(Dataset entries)
==============================

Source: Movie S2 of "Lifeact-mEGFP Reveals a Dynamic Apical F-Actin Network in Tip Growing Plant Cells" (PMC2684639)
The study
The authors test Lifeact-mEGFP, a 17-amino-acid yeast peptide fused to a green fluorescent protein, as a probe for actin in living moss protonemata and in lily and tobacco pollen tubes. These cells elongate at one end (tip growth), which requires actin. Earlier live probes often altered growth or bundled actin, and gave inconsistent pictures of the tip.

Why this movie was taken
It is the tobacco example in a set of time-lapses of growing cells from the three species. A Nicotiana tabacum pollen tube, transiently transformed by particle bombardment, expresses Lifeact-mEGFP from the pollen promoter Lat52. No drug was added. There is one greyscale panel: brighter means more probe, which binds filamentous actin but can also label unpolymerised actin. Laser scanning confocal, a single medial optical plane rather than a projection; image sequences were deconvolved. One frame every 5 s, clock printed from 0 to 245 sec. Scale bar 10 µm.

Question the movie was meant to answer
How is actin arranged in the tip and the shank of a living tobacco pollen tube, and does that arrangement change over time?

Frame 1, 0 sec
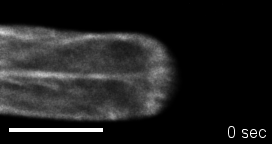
A pollen tube is a single cell that carries sperm toward the ovule, lengthening only at its dome by fusing secretory vesicles with the apical membrane while turgor stretches the soft new wall. In angiosperm tubes generally, myosins haul organelles along long actin bundles in the shank, forward at the cortex and back through the centre, while a finer, fast-turning-over array near the apex is thought to steer vesicles to the growth site. That apical array is the disputed part, because earlier probes gave conflicting pictures, so the movie asks how Lifeact-labelled actin is arranged there and how stable it is.

At this moment the tube, about 9 µm wide, is strongly polarised. In the shank, actin forms lengthwise cables: cortical strands along both flanks and a prominent axial bundle that fades as it nears the dome. Behind the tip, two weakly labelled regions flank that bundle, probably cytoplasm with few filaments, or organelles that exclude probe. The dome itself holds a patchy, mottled band a few micrometres deep that dims toward the extreme apex. Short filaments could produce it, but so could unpolymerised actin in the vesicle-rich cytoplasm. A single frame cannot show whether the tube is growing; advance of the dome will.

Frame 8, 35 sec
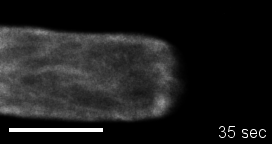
The tube is growing slowly while its actin rearranges. The dome gains about 0.5 µm in 35 s (roughly 0.9 µm/min), unevenly: the shoulders advance 0.6-0.9 µm but the pole only about 0.4 µm, nearly all of it in the first 20 s. The tip therefore becomes blunter. The mottled band stays just behind the apex, so the cell is probably renewing or carrying this zone forward as new wall is added, but it dims by about a tenth relative to the shank. Its patches differ between frames, fitting rapid turnover but not proving it, since diffusing unpolymerised actin or moving vesicles could also alter them.

The axial bundle is much less durable. It stays continuous through 10 s, is thin and broken by 20 s and is largely lost from this plane by 25 s. Short segments and a faint curved strand then appear off its former line. Severing or unbundling could explain this, but streaming could equally have pushed the bundle out of the thin optical section. The cortical label along both flanks persists throughout. The pole barely advances once the bundle has gone, so this interval cannot show whether growth needs that cable; a causal link is equally unproven.

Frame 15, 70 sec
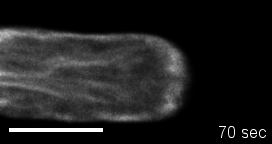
The tube elongates nearly twice as fast as before while rearranging its actin: the dome advances about 1 µm in 35 s (roughly 1.7 µm/min), and the apical band advances with it. The band also brightens by about a fifth relative to the shank, mostly between 40 and 50 s, so the cell is probably adding filaments to this zone or recruiting more actin to it. The band persists as a zone but its form does not. It passes from irregular patches to a broad crescent by 50 s, a thin arc at 65 s, then two lobes on the shoulders with a weak gap at the pole. Remodelling within 5 s suits fast filament turnover, though vesicle movement or unpolymerised probe could contribute.

In the shank, axial actin returns. Only faint pieces show through 45 s, then short segments, a long strand at 65 s, and several strands that spread toward the tip at 70 s. The earlier loss was therefore reversible. Growth is well under way at 45-60 s, before a long strand is back, so it does not need a continuous axial cable in this plane. Cables may re-bundle, elongate or drift back into this thin plane; 5 s sampling cannot separate these. They fade out behind the weakly labelled subapical cytoplasm, so no continuous cable joins them to the apical band here.

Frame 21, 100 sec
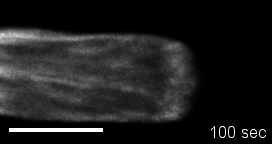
The tube keeps elongating, its dome advancing roughly 0.7 µm in 30 s (about 1.5 µm/min), while axial actin is reorganised rather than simply rebuilt. The several strands at 70-75 s give way to two oblique ones at 80 s, then broken segments at 85 s. By 90 s one long bundle dominates, forked toward the tip, and by 95 s it is broader, with a fine extension forward. Bundling of neighbouring strands could do this, but streaming of cables through the thin optical plane remains possible.

At 95-100 s, fine strands cross the weakly labelled subapical zone almost to the apical band. The separation noted earlier is therefore not fixed, though a physical link is unresolved.

The band's gap at the pole has largely closed by 75 s, so it was a transient state. The band remains a crescent but dims steadily from about 80 s, and by 100 s it is broader and about a fifth weaker relative to the shank, with a faint apex ahead of it. The dome advances through this fading. Net filament loss could explain it, as could redistribution of unpolymerised probe; bleaching alone does not, because the shank label falls much less. Cortical actin persists along both flanks.

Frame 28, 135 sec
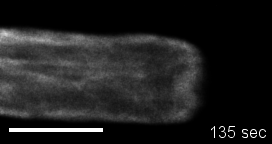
The tube keeps elongating, the dome gaining about 0.7-0.9 µm in 35 s (roughly 1.2-1.6 µm/min), so its rate is not clearly different from before.

The apical band fades further, then starts to recover. Relative to the shank it falls by 120 s to about two-thirds of its 70 s strength, and by 135 s it is back only to its 100 s level. Its pattern keeps changing: a bright patch near the pole at 105 s, strongest on the shoulders at 110 s, a weak arc at 120 s, and two patches with a weak stretch near the pole at 125 s. It becomes a thin arc by 130 s, then thickens at the pole. Net loss and regrowth of apical filaments within a maintained zone fits best, with redistribution of unpolymerised probe still possible. The tube continues to grow with the band at its weakest.

In the shank, the dominant bundle gives way to changing strands: a straight one at 120 s, forked ones at 125-130 s, and two diverging ones at 135 s. These now fade about 3 µm short of the band, so the strands that nearly reached it at 95-100 s were transient in this plane. Cortical actin persists along both flanks.

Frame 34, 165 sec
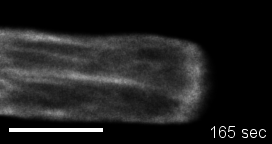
The tube keeps elongating, its dome gaining about 0.6 µm in 30 s (roughly 1.2 µm/min), while its apical band recovers and axial actin passes from scattered strands to one dominant bundle. Relative to the shank the band brightens by about a fifth between 135 and 140 s and stays strong through 165 s, as a continuous arc with a bright patch beside the pole at 150 s. So abrupt a gain fits a burst of filament assembly or recruitment of actin to the tip, though a single plane cannot separate these. The shank does not brighten with it, which argues against a general focus change.

At 140 s thin axial strands diverge toward the tip, and by 145 s they are diffuse. An oblique strand shows at 150 s, only a short bright segment at 155 s, a longer, splayed one at 160 s and a continuous bundle at 165 s. Its visible front lies about 5 µm farther forward than 10 s earlier, so elongation alone would have to be fast; bundling of existing filaments or streaming into the plane probably contributes. A faint extension curves from this bundle toward one shoulder of the band, so near-contact recurs, although a physical link remains unresolved. The band had recovered before this bundle formed.

Cortical actin persists on both flanks, but individual stretches brighten and fade, suggesting that its cables rearrange too.

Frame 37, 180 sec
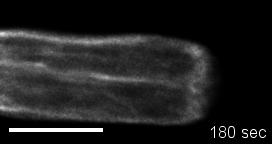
The tube keeps elongating, its dome gaining roughly 0.5 µm in 15 s (about 2 µm/min, uncertain over so short a span), while the axial bundle remains in this plane and changes form. At 170 s its rear part splits around a small, weakly labelled gap, and by 175 s the strands have closed into one kinked bundle. Lateral zippering could do this, as could an organelle passing between them. By 180 s the bundle looks like overlapping segments, with a bright bend at the rear, a thin straight strand ahead and a faint oblique branch toward one flank. Bending and shifting of this kind fit streaming forces acting on cables.

The bundle's faint front reaches the rear of the apical band at 170 s and nearly does so again at 180 s, so close approach is recurrent, though attachment remains unresolved. The band itself begins to dim, by about a tenth relative to the shank, as it goes from broad and diffuse at 170 s to a narrower arc, brightest on one shoulder, by 180 s. It thus weakens while an axial bundle points straight at it.

Cortical actin on the flank nearest that shoulder becomes a sharper, more continuous line, probably through bundling or a cable moving into the plane.

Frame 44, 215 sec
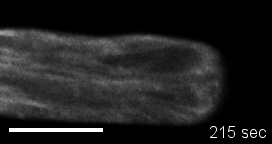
The tube keeps elongating, its dome gaining roughly 1.1 µm in 35 s (nearly 2 µm/min), while its axial actin goes from one bundle to many strands. At 190 s a single sinuous bundle runs to the rear of the apical band, but at 195 s its visible front stops about 3 µm short. By 200 s it has splayed, and at 205 s it is two parallel strands at the rear with separate pieces ahead. A broad, forked bundle at 210 s gives way to faint, dispersed strands by 215 s. Unbundling fits this sequence, although streaming through the plane could also separate the strands. Total shank label does not fall as they disperse, so actin is redistributed rather than lost from the plane. Growth does not measurably slow.

The band is weak again. It passes from a bright patch near the pole at 185 s to a broad, dim zone at 210 s, then to two lobes with a weak stretch between them at 215 s, resembling the patterns at 70 and 125 s. It is then about a quarter weaker relative to the shank than at 165 s, the second such fading since the strong band at 70 s.

Cortical actin also becomes more diffuse, so its sharper line at 180 s was temporary, probably through loosening of its cables or a slight focus shift.

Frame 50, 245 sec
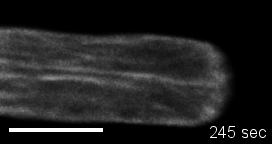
The tube keeps growing, its dome gaining roughly 0.8 µm in 30 s (about 1.6 µm/min), while its apical band recovers and its dispersed axial actin gathers into long cables again. Between 215 and 220 s the band's weak stretch closes and the band brightens by about a quarter relative to the shank, as abruptly as at 140 s. It then stays strong, varying between smooth and patchy arcs.

Faint axial strands at 220 s become broken pieces and a kinked bundle at 225 s, then two distinct cables by 230 s. These lie about 2 µm apart in mid-shank at 230 s and 1-1.5 µm apart from 235 s on. That fits lateral zippering, attributed in pollen tubes to bundling factors such as villin and fimbrin (PMC4287052), but streaming could also push cables together, and at 5 s sampling they may not be the same two.

Actin strands also meet the band more clearly than before. At 225 s a strand ahead of the kinked bundle runs into the band's brightest patch, off the pole. Another cable reaches the band's rear at 240 s and appears to enter it near the pole at 245 s. One optical plane cannot prove attachment. Across the movie, the cell therefore maintains apical and cortical actin zones while their patterns rearrange within seconds, and its apical band weakens and recovers over roughly 80 s.

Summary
A pollen tube lengthens by delivering wall and membrane material to its dome, and in other work actin cables carry organelles along the shank while dynamic apical actin, polymerised from the apical membrane (PMC7744591), is thought to help position vesicles. This tobacco tube grew throughout, its dome advancing about 6 µm in 245 s (roughly 1.5 µm/min), slow beside the more than 5 µm/min reported for tobacco tubes with little Lifeact (PMC5540898). A Lifeact-labelled band moved with the dome. It changed pattern within 5 s, from mottled to crescents, arcs and shoulder lobes, and its strength relative to the shank rose and fell: strong at 50-85, 140-165 and 220-245 s, weak near 30-40, 95-130 and 185-215 s. Cortical actin persisted along both flanks, though stretches of it sharpened and faded. Axial actin changed most. One bundle was largely lost from the plane by 25 s, strands returned by 65-70 s, single bundles dominated at 90-100 s and 165-190 s, strands dispersed by 215 s, and long cables re-formed by 230 s. The pole barely advanced just after the first bundle was lost, but growth was under way at 45-60 s before a long strand returned, so it did not require a continuous axial cable in this plane.

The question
The movie answers this partly. The shank contains lengthwise cortical actin and variable axial cables, while an apical band, strongest about 2 µm behind the dome's edge, spans the tube, with weakly labelled cytoplasm between (0, 70, 135 s). The arrangement clearly changes: the zones last, but their patterns alter within 5-10 s and the band's strength over tens of seconds. Cables sometimes cross the subapical gap (95-100, 170, 190 s), most convincingly at 225 and 245 s. The pattern may not be general. In faster tobacco tubes a fringe lies about 5 µm behind the apex (PMC5540898), and the study's untreated lily tube has bright collars on its flanks instead of a band across the pole. The movie does not establish that the band is filamentous, because unpolymerised actin could contribute. Nor does a single optical plane separate assembly, severing and bundling from cables drifting in and out of view, or prove attachment.

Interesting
1. The apical band weakened and recovered about every 80 s, with recoveries of a fifth to a quarter within 5 s at 140 and 220 s, while the shank did not follow. This might be periodic apical actin assembly; growth rate showed no clear match. The swings are secure, but about three cycles make the rhythm provisional. Longer movies with a membrane marker, an exocytosis reporter and a calcium sensor could test it. Weak stretches near the pole (70, 125, 215 s) occurred with both strong and weak bands.

2. Axial strands approached the band repeatedly, and appeared to enter it at 225 and 245 s. Cables might grow from apical filaments, or the band might capture cables or be pushed against them. Recurrence is fairly secure, attachment is not. In other tobacco tubes, fibres reach from shank to fringe in under a fifth of cells (PMC5540898). Fast volumetric imaging, photobleached marks and labelled formin could distinguish these.

3. A bright apex does not by itself mean growth. The study's latrunculin-treated lily tube advanced only about 0.1 µm/min yet kept a bright rim at its tip, and this tobacco tube grew with its band at its weakest (120 s). Apical actin might set where vesicles fuse more than how fast the cell extends. Confidence is low, since species, drug and position of the label differ. Graded latrunculin on tobacco tubes, with growth and band strength tracked together, would test it.

==============================

## Task statement
Work through the records line by line and tally those with the word "physical". Report only the total.

## Answer space
2